The details people find also can provide a few talking points to get past the initial awkwardness of a first date -- though not everyone likes to admit that they've done their research.

"It seems like in contemporary dating, it's this elaborate dance between two people who already know a lot of what their date is talking about, but they can't admit it," says David Silver, an assistant professor of media studies at the University of San Francisco who studies online culture.

"You nod your head with curiosity, but you already know what they're going to say."

Even he is amazed at the level of information that can be dug up these days.

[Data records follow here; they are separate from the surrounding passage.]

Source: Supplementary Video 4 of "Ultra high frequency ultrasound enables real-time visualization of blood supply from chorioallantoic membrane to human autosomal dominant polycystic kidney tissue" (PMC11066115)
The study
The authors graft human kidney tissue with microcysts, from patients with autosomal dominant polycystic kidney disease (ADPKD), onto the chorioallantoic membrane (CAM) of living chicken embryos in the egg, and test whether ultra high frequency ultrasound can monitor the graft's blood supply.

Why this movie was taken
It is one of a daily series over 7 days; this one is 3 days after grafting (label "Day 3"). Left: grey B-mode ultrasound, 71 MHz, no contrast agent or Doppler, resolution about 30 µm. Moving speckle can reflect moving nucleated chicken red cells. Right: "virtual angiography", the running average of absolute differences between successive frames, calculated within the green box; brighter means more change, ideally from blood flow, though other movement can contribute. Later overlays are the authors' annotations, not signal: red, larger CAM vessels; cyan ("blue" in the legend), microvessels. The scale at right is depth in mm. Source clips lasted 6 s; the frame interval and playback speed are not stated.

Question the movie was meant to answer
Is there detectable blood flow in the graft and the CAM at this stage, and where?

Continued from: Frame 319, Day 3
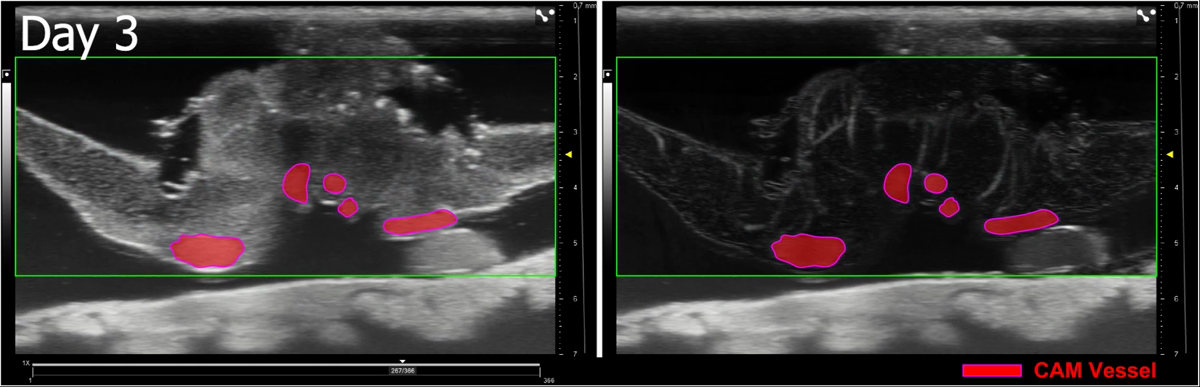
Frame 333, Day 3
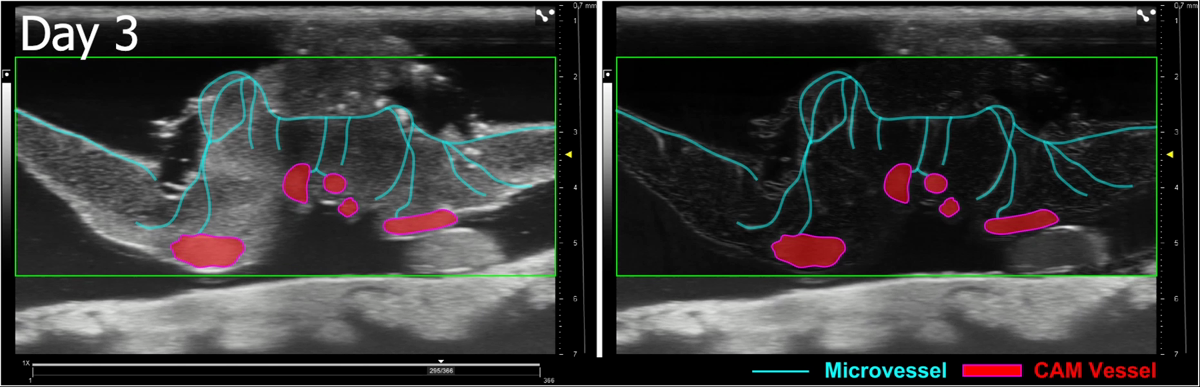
The chick's circulation shows no visible change: the motion map is already finished, and the authors' microvessel tracing simply returns over it. The tracing does sort strong evidence from weak. In the raised shoulder, an oblique path links steeper ones, and both the link and its neighbours are distinct in the motion signal. This suggests an interconnected network, in which blood could take alternative routes. By contrast, the branches fanning into the CAM beyond the curved vessels follow only diffuse, grainy signal, so flow along those exact courses is less certain.

The curved vessels opposite are drawn crossing. They may join there, or merely overlap within the thickness of the ultrasound slice; an artery and vein running close together could look the same.

One refinement: a short, faint traced branch descends into the upper part of the quiet core, so only its deeper part lacks a marked vessel. "Microvessel" here does not specify chick or human origin, and perfusion of the granular cap remains unproven.

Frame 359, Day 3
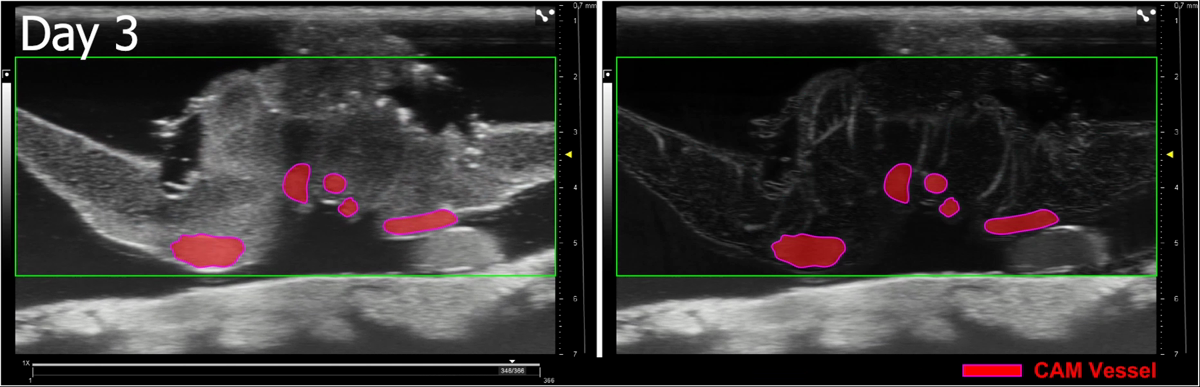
The chick's circulation shows no visible change: the motion map is finished, and the microvessel tracing simply lifts from it again. On the side with the elongated CAM vessel, the strongest curved path bends inward and fades before reaching any large vessel. The separate branch drawn into the elongated vessel has much weaker signal, so that join is as uncertain as the one to the broad vessel. The stub drawn into the upper quiet core also rests on only a faint, short streak.

Signal strength should be compared cautiously. Tissue beneath the granular cap looks darker, probably because the cap attenuates ultrasound, and weaker echoes yield smaller differences. The dim steep paths there need not carry slower blood than those in the raised shoulder. In contrast, much of the quiet core beside the shoulder is strongly echogenic, so shadowing explains its quietness poorly. Apart from one faint untraced oblique path and a few isolated foci, its speckle is almost as steady as in ordinary CAM stroma, so it probably holds few large or fast microvessels in this section, though slow capillary flow remains possible.

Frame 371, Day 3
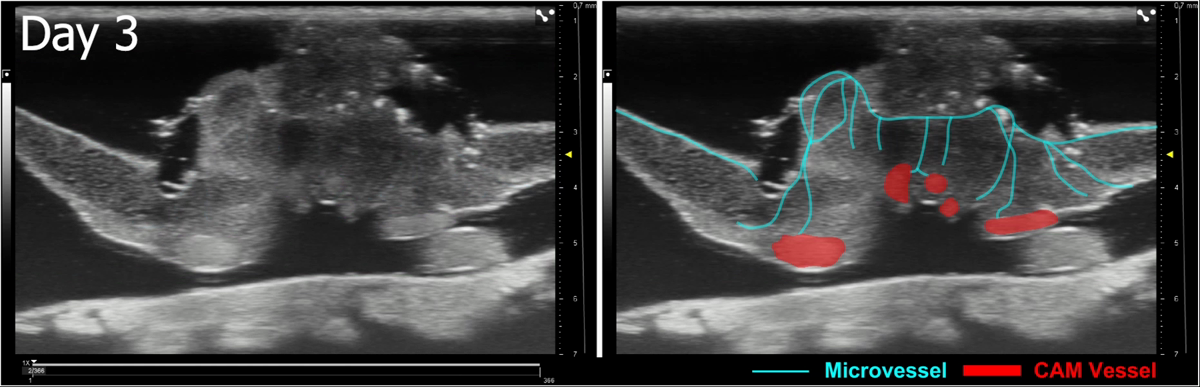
The chick's circulation shows no visible change. The grey clip has restarted, and the traced vessels now lie over grey anatomy instead of the motion map, so each can be checked against the tissue it crosses. In the raised shoulder, the inner paths cross fairly even tissue with no matching strong edge, so wall or surface jitter explains their signal poorly and blood flow remains the best reading. The line along the sloping CAM and the shoulder's outermost arc instead follow tissue surfaces, where slight movement also makes differences, so they are weaker evidence of vessels.

Below the shoulder, the limb curving away from the broad vessel had a faint but fairly continuous motion signal ending in a brighter streak, more than the limb drawn into that vessel. The shoulder network may therefore connect to CAM vessels outside this section.

No traced path enters the granular cap, so perfusion of the kidney itself remains undemonstrated here.

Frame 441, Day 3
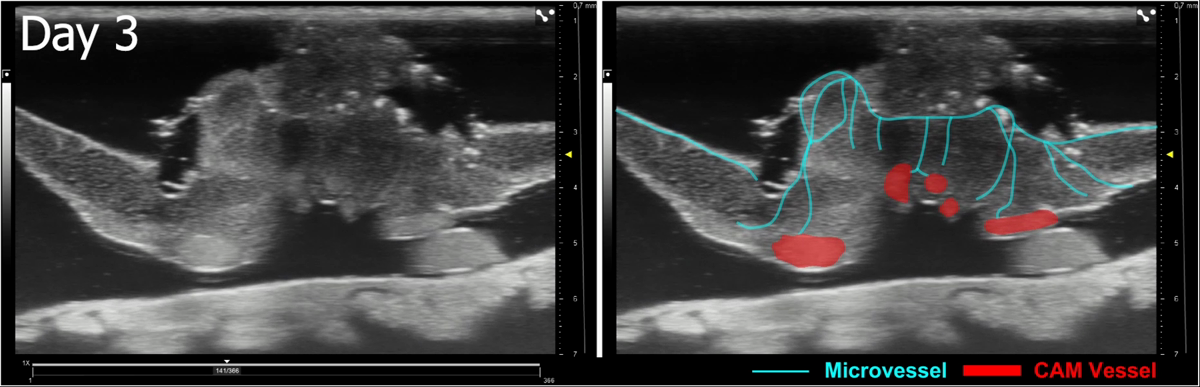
The tissue beneath the fluid, probably embryonic or extraembryonic, keeps pulsing with what is probably the chick's heartbeat. Over these 139 grey frames, roughly 2.3 s if the clip spans 6 s, it rocks through about seven regular cycles of 0.35 s. A small cleft within it comes and goes with the same rhythm, and the lumps on its lower margin shift back and forth together with it, so these are repeated phases of one beat rather than a slow opening.

The rimmed body does not stay still as the tissue moves: its upper and lower walls bob together by nearly 50 µm in step with the surface beneath, and it also slides sideways by something under 0.1 mm. No lasting gap opens between the two. Its diameter hardly changes, so the pulse displaces it more than it distends it. Its interior speckle is replaced far faster than that of the rocking tissue, which makes an unmarked, blood-filled vessel the best reading, though its connection is not visible.

The CAM and tissue mass sway in the same rhythm by only about 20 µm, so the traced paths stay over the same landmarks. The replay shows nothing new about kidney perfusion.

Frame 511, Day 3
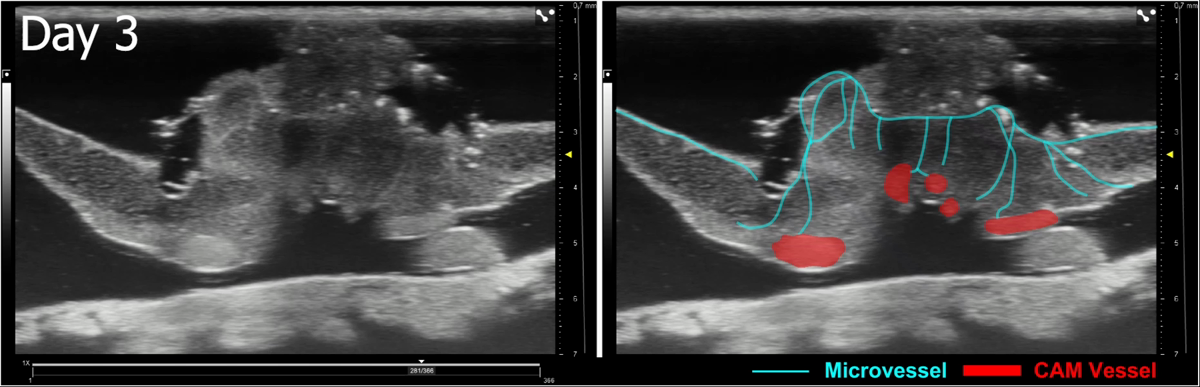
The chick's heart probably keeps beating at the same steady rate, and the tissue beneath the fluid keeps moving with it. If the clip spans 6 s, about 2.3 s and between six and seven cycles pass here. Within each cycle the small cleft shifts and changes contrast, the notch in the lower margin opens and fills, and the upper surface rises and falls by roughly 40 µm; then all three return. Neither the cleft nor the margin changes lastingly, so no slow contraction is needed to explain them.

The rimmed body bobs with this tissue by about 35 µm, while the CAM and tissue mass sway less. Its speckle nevertheless keeps being replaced inside a nearly constant outline, as expected if it carries blood, whereas the tissue below carries its own speckle along.

Small echoes change position in the probable allantoic fluid beside it. They may be suspended particles stirred by this pulsation, a reminder that motion signal outside tissue need not mean blood flow.

The microvessel tracing is unchanged and adds no evidence of kidney perfusion.

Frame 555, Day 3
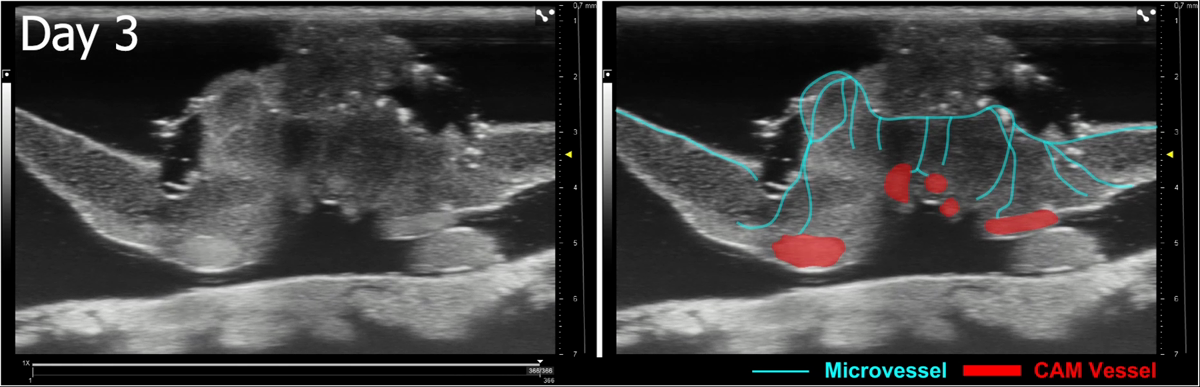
The embryo-side tissue keeps moving beneath the fluid, probably with the heartbeat, while the CAM and tissue mass sway much less. Its notched lower margin fills in, returns to its earlier shape and fills again; over about 85 grey frames, roughly 1.4 s if the clip spans 6 s, this is about four cycles of the regular 0.35 s rhythm. A heartbeat alone can account for it.

A small echo in the probable allantoic fluid sinks by roughly 0.3–0.4 mm, bobbing slightly as it goes, consistent with a suspended particle settling through fluid that the pulse rocks.

The unmarked rimmed body bobs with the tissue beneath it by about 40 µm while its inner speckle is replaced, so it probably carries blood.

The clip ends with flow well supported in the chick's large CAM vessels and probable in microvessels beneath and beside the granular cap. Inside the cap, away from strong echoes, the speckle stays as steady as in ordinary CAM stroma, so perfusion of the kidney itself remains undemonstrated.

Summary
The chick embryo's heart drives blood through large CAM vessels, whose fine branches bring it toward the grafted human ADPKD kidney; diffusion alone cannot sustain a millimetre-scale graft. Everything shown is day 3; seconds assume 366 frames span 6 s.

The motion map starts blank. Within about 0.05 s, change fills several large vessels and gathers along fine paths. These paths hold their place as random flicker fades, as expected of moving nucleated red cells, and the grey clip shows no lull in them up to its end. Replays over the finished map add only annotation: five CAM vessels about 0.3–0.6 mm across their short axes, then a branching network along the upper CAM. Throughout, the deeper tissue rocks every 0.35 s (about 170 per minute), probably with the heartbeat; the CAM and graft sway in the same rhythm by only about 20 µm. The paths stand out even when this shared sway is discounted, so bulk motion explains them poorly. The granular cap, probably the kidney graft, contains no traced vessel.

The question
Partly. Flow is well supported in the chick's large CAM vessels and probable in microvessels beneath and beside the cap, strongest in the raised shoulder, the curved paths opposite and the two steep central paths. The first pass from 2/366 shows these signals appear and persist; the finished map, as at 27/366 and 163/366, shows them without annotation. Overlays at 295/366 and 366/366 locate them but are the authors' interpretation. Flow in the kidney itself is not demonstrated: the CAM–graft boundary is uncertain, the cap's speckle is as steady as ordinary CAM stroma apart from jitter at strong echoes, and its top lies outside the analysed box. Slow capillary flow could go undetected.

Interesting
1. Microvessels crowd beneath and beside the cap, whereas the sloping CAM on the shoulder side has mainly a surface line. The graft may attract chick vessels, but folding or existing anatomy could explain this (low confidence). Compare daily 3D scans with sham-grafted CAMs, then stain sections with chick- and human-specific endothelial markers.

2. The quiet core beside the shoulder exceeds a millimetre, and much of it is echogenic, so shadowing explains its quietness poorly. It is crossed by one faint oblique path, at least 0.6 mm long, that the authors did not trace and that may be a small vessel (moderate confidence). The rest may be hypoxic or supplied by undetectable capillaries (low confidence on oxygenation). Inject fluorescent dextran and pimonidazole, then section the tissue.

3. The unmarked rimmed body is probably another large blood-filled vessel, perhaps outside the CAM (moderate confidence). Its inner speckle is replaced as fast as in the marked vessels, unlike the deeper tissue, whose speckle moves along intact. It rides on that tissue, bobbing by about 40 µm per beat with almost no change in diameter. Doppler, contrast agent and adjacent sections would test this; simultaneous ECG would confirm that the 0.35 s rhythm is cardiac.

With a little creativity and Internet savvy, a person can find anything from blog postings to news stories that might include personal details -- and whether people are telling the truth about their age and where they've lived.

It helps to know some basic details upfront, such as an e-mail address that could help turn up an online nickname; some go as far as paying for an online background check.

Often, though, information is almost too easy to find.

MaryBeth Moore discovered that after she got a call from a guy her mother's hairdresser suggested as a good match. At first, Moore was game. But then she checked out his MySpace page and found photos showing him naked in a bath tub.

"Don't worry -- I canceled the date," says Moore, who's 24 and lives in West Palm Beach, Fla.

There's also the problem of mistaken identity.

Lisa Phillips, a 31-year-old San Franciscan, was not pleased, for instance, when a search of online images turned up photos of a porn star who shares her name. She can laugh about it now.

"But it's definitely NOT the first impression I want to make with my dates," she says. "Very embarrassing."

It's a big reason people should take the information they find online "with a grain of salt," says Dr. Paul Dobransky, a Chicago-based psychiatrist and author of "The Secret Psychology of How We Fall in Love."

He says there's nothing wrong with doing a little online homework -- but thinks the focus should remain on face-to-face interaction to make a final judgment.

"Our minds are more made for in-person, slow contact in getting to know one another," Dobransky says.

In the end, Danielle Martinetti says online research really only helps to a point, anyway. "The crazy stuff usually becomes apparent on the actual date," the 30-year-old New Yorker says.

"No amount of online searching is going to tell you that a person has issues with his mother, loves to be described as a George Clooney look-alike, has an overzealous obsession with hand sanitizer, or that he prefers to sit facing the door in a restaurant 'just in case.'"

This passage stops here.